**What is required**
The needed output is the run of lines below from the one containing "Source: Movie S8" through the one containing "Frame 153, 152.0 s", copied exactly and free of pictures.

**Available data**
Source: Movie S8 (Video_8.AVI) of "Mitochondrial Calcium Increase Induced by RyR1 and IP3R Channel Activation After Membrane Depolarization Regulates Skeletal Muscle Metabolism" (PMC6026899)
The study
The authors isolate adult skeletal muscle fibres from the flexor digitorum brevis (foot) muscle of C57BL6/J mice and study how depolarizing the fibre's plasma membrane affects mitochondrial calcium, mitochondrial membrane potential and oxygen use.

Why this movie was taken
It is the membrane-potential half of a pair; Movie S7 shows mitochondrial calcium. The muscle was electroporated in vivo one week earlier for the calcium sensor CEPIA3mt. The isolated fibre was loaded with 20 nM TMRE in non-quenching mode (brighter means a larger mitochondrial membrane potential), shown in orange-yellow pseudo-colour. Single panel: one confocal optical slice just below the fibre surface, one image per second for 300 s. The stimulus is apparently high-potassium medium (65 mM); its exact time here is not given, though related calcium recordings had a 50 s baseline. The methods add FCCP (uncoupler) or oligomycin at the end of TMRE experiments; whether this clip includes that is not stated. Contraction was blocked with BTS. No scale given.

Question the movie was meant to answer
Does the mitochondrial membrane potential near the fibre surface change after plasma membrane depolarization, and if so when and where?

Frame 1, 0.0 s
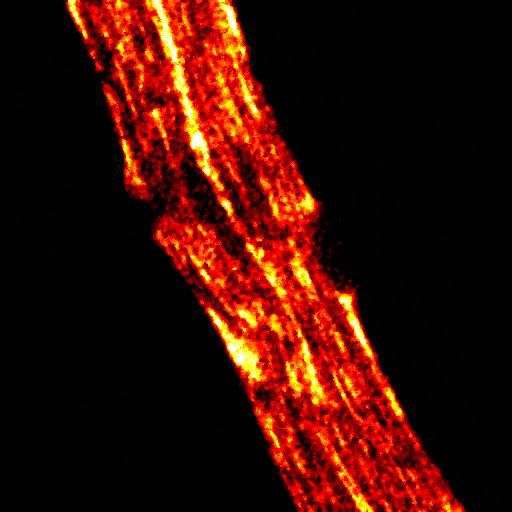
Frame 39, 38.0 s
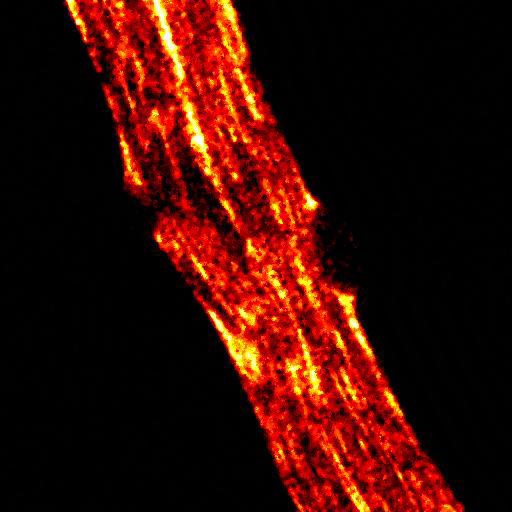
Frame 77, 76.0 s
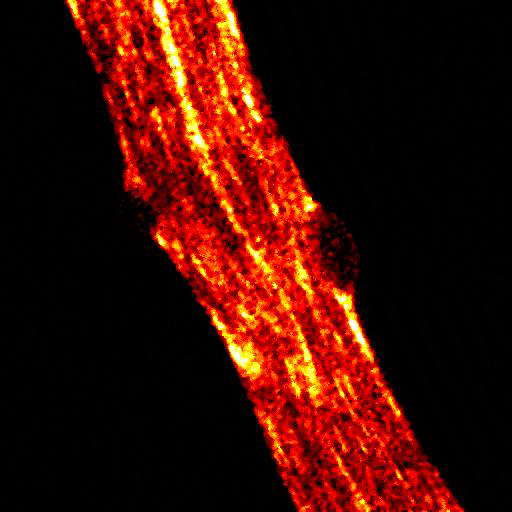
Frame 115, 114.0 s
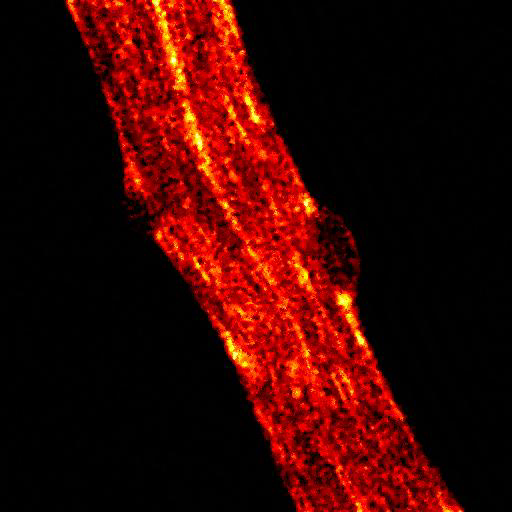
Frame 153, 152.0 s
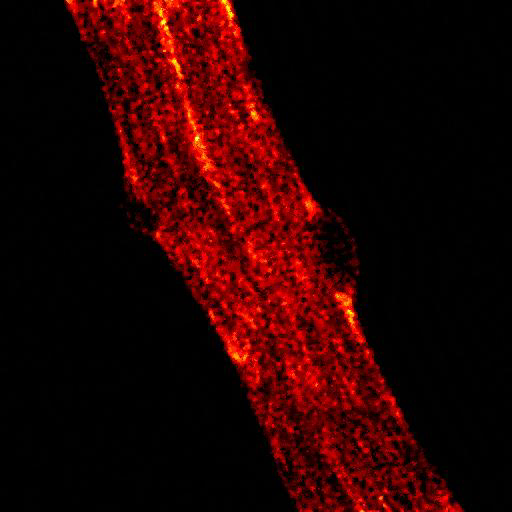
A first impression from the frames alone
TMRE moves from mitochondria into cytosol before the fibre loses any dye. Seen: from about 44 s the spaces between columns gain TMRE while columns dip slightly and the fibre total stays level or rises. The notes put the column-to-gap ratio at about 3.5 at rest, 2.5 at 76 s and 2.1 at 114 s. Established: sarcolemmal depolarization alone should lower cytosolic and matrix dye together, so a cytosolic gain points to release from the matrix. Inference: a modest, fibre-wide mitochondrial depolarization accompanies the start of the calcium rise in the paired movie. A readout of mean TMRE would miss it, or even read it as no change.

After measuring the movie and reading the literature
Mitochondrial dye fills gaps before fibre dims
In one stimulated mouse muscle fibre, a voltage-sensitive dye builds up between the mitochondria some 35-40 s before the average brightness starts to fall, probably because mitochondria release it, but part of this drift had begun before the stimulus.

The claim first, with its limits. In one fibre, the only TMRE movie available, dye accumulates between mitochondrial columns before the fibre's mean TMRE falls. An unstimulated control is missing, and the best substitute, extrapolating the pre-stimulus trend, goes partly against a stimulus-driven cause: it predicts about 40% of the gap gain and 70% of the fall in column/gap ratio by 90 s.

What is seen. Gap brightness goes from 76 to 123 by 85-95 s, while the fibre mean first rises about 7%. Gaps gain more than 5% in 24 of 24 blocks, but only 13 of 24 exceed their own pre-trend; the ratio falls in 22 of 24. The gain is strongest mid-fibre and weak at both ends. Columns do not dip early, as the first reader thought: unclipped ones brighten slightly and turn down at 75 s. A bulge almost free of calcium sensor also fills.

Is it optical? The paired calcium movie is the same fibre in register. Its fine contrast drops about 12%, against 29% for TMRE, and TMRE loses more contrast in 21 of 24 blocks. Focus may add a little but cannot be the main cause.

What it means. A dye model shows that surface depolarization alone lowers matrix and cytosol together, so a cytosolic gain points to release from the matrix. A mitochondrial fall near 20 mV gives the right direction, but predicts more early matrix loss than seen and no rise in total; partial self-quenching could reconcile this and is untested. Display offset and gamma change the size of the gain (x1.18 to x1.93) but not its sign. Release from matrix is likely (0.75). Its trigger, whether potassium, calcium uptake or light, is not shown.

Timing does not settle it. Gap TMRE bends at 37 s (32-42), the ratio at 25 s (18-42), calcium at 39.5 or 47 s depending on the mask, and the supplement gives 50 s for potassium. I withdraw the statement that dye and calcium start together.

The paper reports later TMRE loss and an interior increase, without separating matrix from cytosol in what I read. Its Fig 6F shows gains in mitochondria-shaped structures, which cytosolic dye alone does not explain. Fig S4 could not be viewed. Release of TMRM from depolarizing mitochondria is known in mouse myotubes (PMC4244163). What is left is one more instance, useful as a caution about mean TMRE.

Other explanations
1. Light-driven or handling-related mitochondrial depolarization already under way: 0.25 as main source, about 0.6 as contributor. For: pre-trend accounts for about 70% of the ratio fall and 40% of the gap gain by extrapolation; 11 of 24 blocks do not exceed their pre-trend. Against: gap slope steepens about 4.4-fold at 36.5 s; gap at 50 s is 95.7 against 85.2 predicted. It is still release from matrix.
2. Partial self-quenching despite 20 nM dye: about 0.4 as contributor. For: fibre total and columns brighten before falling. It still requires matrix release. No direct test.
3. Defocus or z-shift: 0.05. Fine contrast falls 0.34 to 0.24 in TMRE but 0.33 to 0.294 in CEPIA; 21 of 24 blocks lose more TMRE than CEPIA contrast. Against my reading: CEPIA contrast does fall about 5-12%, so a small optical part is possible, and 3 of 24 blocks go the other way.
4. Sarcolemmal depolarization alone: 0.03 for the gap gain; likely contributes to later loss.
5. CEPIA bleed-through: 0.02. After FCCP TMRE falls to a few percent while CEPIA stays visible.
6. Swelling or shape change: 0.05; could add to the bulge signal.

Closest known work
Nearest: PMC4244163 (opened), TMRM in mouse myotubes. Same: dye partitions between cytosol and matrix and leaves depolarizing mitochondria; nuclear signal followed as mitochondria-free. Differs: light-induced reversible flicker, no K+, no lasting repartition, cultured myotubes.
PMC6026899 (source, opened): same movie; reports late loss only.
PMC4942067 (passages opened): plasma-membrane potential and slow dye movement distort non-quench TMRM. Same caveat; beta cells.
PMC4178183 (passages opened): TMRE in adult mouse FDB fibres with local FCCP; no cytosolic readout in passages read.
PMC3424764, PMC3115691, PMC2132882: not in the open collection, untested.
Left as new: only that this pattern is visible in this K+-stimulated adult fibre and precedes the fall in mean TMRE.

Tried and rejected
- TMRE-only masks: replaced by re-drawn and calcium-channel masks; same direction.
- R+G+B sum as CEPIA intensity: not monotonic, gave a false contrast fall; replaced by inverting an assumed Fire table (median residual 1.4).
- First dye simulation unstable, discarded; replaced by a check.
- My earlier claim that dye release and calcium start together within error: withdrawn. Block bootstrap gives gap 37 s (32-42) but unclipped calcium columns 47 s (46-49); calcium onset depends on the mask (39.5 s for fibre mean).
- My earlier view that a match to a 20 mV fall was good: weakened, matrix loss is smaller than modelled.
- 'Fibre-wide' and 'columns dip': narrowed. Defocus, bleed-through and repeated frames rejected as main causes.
--
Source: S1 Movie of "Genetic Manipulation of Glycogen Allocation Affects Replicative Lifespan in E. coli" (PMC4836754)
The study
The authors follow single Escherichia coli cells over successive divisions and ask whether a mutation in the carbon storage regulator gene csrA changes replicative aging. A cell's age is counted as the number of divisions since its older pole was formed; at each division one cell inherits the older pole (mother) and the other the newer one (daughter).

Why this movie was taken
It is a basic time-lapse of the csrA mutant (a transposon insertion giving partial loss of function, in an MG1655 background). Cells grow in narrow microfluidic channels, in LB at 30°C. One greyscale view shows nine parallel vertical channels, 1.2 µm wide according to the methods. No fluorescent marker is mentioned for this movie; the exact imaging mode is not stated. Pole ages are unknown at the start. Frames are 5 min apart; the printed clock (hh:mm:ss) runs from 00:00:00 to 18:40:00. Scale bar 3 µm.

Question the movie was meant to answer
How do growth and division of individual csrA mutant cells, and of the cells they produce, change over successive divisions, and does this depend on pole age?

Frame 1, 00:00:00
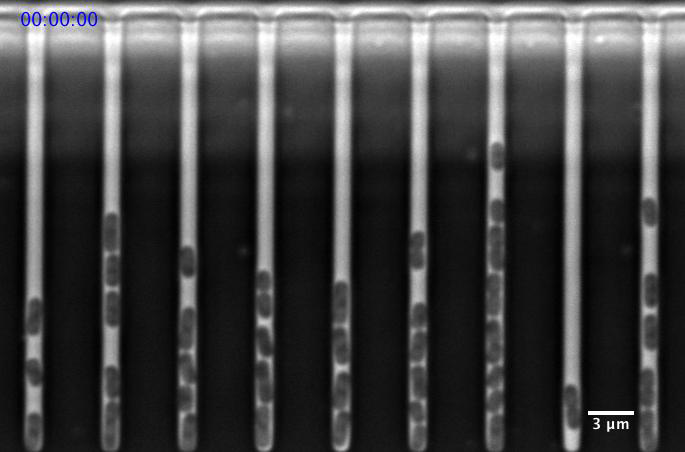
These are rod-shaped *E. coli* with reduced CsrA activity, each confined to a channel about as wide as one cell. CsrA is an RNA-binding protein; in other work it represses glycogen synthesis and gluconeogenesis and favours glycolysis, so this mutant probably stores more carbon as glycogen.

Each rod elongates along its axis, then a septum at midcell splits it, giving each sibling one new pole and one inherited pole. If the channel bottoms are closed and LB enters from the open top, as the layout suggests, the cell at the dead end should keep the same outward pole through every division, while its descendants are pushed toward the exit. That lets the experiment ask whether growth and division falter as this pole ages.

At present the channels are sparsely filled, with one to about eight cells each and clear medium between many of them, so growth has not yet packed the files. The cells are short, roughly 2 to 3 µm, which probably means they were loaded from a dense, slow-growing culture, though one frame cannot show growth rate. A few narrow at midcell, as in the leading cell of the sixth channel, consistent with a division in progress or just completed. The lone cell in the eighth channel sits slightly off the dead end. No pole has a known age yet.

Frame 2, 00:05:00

**Final answer**
Source: Movie S8 (Video_8.AVI) of "Mitochondrial Calcium Increase Induced by RyR1 and IP3R Channel Activation After Membrane Depolarization Regulates Skeletal Muscle Metabolism" (PMC6026899)
The study
The authors isolate adult skeletal muscle fibres from the flexor digitorum brevis (foot) muscle of C57BL6/J mice and study how depolarizing the fibre's plasma membrane affects mitochondrial calcium, mitochondrial membrane potential and oxygen use.

Why this movie was taken
It is the membrane-potential half of a pair; Movie S7 shows mitochondrial calcium. The muscle was electroporated in vivo one week earlier for the calcium sensor CEPIA3mt. The isolated fibre was loaded with 20 nM TMRE in non-quenching mode (brighter means a larger mitochondrial membrane potential), shown in orange-yellow pseudo-colour. Single panel: one confocal optical slice just below the fibre surface, one image per second for 300 s. The stimulus is apparently high-potassium medium (65 mM); its exact time here is not given, though related calcium recordings had a 50 s baseline. The methods add FCCP (uncoupler) or oligomycin at the end of TMRE experiments; whether this clip includes that is not stated. Contraction was blocked with BTS. No scale given.

Question the movie was meant to answer
Does the mitochondrial membrane potential near the fibre surface change after plasma membrane depolarization, and if so when and where?

Frame 1, 0.0 s
Frame 39, 38.0 s
Frame 77, 76.0 s
Frame 115, 114.0 s
Frame 153, 152.0 s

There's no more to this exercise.